Проснувшись утром на печи, где я спал в просе или в ржи — ой, вру — в ячмене, проснувшись, значит, в тёплом душистом зерне, слышу — что-то творится в доме необычное, как в сказке: дед плачет, мать плачет, курица в сенях кудахчет, и пахнет чем-то вроде церковного. А на дворе Пират злится на нищих. А нищие, слышу, уже скрипят в сенях и шарят по дверям, ища засов. Я открываю глаза и не успеваю ещё как следует очнуться, как мать подходит к печке и протягивает к печи руки с корытом, а в корыте, спелёнутое в белые пелёнки, как на картине — дитя.
— Ты уже проснулся, сынок? А я тебе куклу принесла, девочку. Вот посмотри, какая!
Я взглянул на куклу. Она мне сразу чем-то не понравилась. Я даже немного испугался: личико с кулачок и синеватое, как печёное яблоко.
— Какая красивая. Ну куколка! — нежно и трогательно произнесла мама. — И зевает, смотри. Голубушка ты моя сизая, цветочек...
На счастливом мамином лице, которое сияло и как бы светилось от радости, я увидел слёзы. Что мать была очень слёзливая, мы все хорошо знали. «Но чего ей сейчас плакать?» — подумал я.
— Почему вы плачете, мама?..
— Это я плачу для деда, чтобы не обижался, пусть ему не будет добра, — радостно прошептала она мне на ухо. — Знаешь, какое у нас чудо случилось?
— Какое?..
— А пропал я теперь, сиротиночка! Кахи! — вдруг раздался отчаянный крик деда, после чего дед зарыдал таким бешеным кашлем, что мел посыпался с потолка. Только в дудочках и петушках, что играли в дедовом кашле, где-то прорывалась отчаянная тоска. Я тогда быстро вскакиваю — и зырк через комин: ой! Прабабка лежит на столе под иконами, деда мать. Сложив ручки и вроде как улыбаясь по-своему, что уже никто теперь её не будет ни дразнить, ни упрекать за долгую жизнь, набегавшись и набив себе ноги за сто с лишним лет, лежит тихонечко, головой к царям, и князьям, и страшному суду. Закрылись всевидящие глазки, угасла народная страстная её энергия, и все её проклятия будто улетели из хаты вместе с душой. Ой, если бы кто знал, какая это радость, когда умирают прабабки — особенно зимой, в стареньких хатах! Какая это отрада! Хата сразу становится просторной, воздух чистый, и светло, как в раю. Я быстро слезаю с печи, оттуда — в дедовы валенки, и мимо нищих вылетаю стрелой на двор. А на дворе солнце греет. Голуби летают — никто их не проклинает. Пират весело играет цепью и проволокой. На рваной крыше кукарекает петух. Гуси с кабаном едят из одного корыта в полной гармонии. Воробьи чирикают. Отец строгает гроб. Снег тает. С крыши вода капает, с крыши вода капает... Вот я тогда влез на кучу лозы и давай качаться, и давай качаться, и давай качаться. А по дороге с вёдрами за водой идёт дед Захарко, дед-кузнец Захарко, идёт дед Захарко.

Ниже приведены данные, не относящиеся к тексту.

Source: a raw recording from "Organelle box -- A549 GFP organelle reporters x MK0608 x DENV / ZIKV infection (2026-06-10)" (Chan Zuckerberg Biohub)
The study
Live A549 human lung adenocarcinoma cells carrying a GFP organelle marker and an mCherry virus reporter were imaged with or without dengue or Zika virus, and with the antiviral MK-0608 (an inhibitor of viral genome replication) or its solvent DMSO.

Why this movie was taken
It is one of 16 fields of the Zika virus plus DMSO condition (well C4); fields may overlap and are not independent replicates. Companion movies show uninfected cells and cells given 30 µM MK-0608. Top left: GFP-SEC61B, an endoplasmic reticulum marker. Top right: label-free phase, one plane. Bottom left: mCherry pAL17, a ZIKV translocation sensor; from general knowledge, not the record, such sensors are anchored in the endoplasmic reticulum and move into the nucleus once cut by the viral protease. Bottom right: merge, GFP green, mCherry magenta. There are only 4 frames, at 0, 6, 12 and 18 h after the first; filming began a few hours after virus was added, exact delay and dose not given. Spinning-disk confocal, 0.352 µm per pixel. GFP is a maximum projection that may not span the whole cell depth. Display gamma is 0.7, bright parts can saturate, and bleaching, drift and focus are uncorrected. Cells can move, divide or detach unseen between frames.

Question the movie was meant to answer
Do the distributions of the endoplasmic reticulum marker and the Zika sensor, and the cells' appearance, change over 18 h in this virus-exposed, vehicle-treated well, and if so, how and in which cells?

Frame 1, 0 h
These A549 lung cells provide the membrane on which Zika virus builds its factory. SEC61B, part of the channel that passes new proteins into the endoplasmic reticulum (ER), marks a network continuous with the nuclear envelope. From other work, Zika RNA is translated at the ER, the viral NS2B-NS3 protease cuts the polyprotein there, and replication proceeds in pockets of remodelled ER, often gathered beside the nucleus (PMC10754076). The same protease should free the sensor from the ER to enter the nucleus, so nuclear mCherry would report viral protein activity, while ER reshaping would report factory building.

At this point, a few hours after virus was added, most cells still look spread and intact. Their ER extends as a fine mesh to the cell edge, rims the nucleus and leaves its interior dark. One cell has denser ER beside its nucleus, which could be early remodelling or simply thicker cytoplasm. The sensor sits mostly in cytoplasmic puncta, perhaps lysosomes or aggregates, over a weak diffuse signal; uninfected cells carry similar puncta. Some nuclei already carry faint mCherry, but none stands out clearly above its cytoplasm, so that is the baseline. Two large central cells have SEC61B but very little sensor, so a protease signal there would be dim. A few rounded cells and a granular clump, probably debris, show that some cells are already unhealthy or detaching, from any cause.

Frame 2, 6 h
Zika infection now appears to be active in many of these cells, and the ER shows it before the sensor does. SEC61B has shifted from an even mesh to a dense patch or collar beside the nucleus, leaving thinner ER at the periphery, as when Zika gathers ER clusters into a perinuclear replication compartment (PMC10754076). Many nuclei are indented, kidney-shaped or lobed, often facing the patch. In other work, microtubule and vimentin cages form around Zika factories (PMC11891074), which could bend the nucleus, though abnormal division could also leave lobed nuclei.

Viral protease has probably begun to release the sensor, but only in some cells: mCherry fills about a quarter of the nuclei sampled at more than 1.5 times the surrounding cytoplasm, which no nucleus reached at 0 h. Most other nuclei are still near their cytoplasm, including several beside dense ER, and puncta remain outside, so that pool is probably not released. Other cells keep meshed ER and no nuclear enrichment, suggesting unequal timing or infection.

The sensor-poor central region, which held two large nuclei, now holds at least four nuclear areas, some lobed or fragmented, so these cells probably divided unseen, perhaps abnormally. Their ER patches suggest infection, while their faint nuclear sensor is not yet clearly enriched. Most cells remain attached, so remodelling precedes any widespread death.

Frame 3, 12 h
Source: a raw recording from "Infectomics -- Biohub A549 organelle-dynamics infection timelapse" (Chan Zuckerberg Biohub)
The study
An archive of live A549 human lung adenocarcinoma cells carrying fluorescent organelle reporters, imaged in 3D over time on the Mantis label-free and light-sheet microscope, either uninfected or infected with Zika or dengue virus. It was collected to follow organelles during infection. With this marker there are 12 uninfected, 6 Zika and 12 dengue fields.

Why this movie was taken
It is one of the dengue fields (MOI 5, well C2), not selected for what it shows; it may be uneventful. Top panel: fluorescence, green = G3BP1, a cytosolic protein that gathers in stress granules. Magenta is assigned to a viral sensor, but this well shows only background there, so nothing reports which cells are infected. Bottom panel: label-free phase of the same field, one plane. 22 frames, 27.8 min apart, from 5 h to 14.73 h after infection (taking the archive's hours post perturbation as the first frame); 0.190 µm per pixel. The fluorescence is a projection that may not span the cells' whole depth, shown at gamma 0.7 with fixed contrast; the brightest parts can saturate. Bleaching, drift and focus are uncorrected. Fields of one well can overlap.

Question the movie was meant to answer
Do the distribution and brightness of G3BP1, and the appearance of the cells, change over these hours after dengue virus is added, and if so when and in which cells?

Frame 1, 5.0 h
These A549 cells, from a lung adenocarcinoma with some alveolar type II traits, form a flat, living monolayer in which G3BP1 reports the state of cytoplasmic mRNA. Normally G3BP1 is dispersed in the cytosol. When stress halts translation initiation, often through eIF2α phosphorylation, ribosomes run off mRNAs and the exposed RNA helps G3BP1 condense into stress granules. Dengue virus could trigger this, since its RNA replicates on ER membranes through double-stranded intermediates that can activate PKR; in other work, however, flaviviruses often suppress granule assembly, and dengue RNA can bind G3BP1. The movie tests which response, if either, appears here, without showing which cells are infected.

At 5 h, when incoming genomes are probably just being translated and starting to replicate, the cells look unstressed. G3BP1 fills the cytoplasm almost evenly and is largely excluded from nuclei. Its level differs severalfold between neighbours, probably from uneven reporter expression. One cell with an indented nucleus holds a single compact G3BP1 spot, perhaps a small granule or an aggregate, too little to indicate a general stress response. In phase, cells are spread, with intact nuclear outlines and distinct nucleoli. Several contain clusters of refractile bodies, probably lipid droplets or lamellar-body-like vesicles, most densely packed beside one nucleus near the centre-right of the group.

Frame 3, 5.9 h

— Ой, дедушка, дедушка, у нас баба умерла. Честное слово, правда, — закричал я, счастливый, и начал хохотать.
— Ух ты, разбойник! — рассердился Захарко. — Так тебе уже смешно, всё тебе смешно, вот я тебе сейчас!.. Эй!
Откуда ни возьмись — рыжий бычок Мина, который любил бодаться, потому что рога чесались, а тут ещё кизяки к бокам примерзли и живот щекотали. Так он тогда, распахнув калитку своими зудящими рогами, и — гуру к Захарко! А тот начал ругать проклятого Мину и с криком: «Спасите, кишки выпускает!» — рухнул в лужу. Ой, как только наш верный Пират не увидел, как Мина бодает кузнеца Захарко, как гремят вёдра, кудахчут куры, отец делает гроб, с крыши вода капает — и как он не залаял! Закрякали утки, зашипели гуси, куры в панике, воробьи кто куда! А он, проклятый, как не подскочит, и, забыв, наверное, что он на привязи, кинулся догонять Мину, и натянул на проволоке через двор крещендо такую гулкую ноту, что проволока лопнула!
На какое-то мгновение наступила тишина.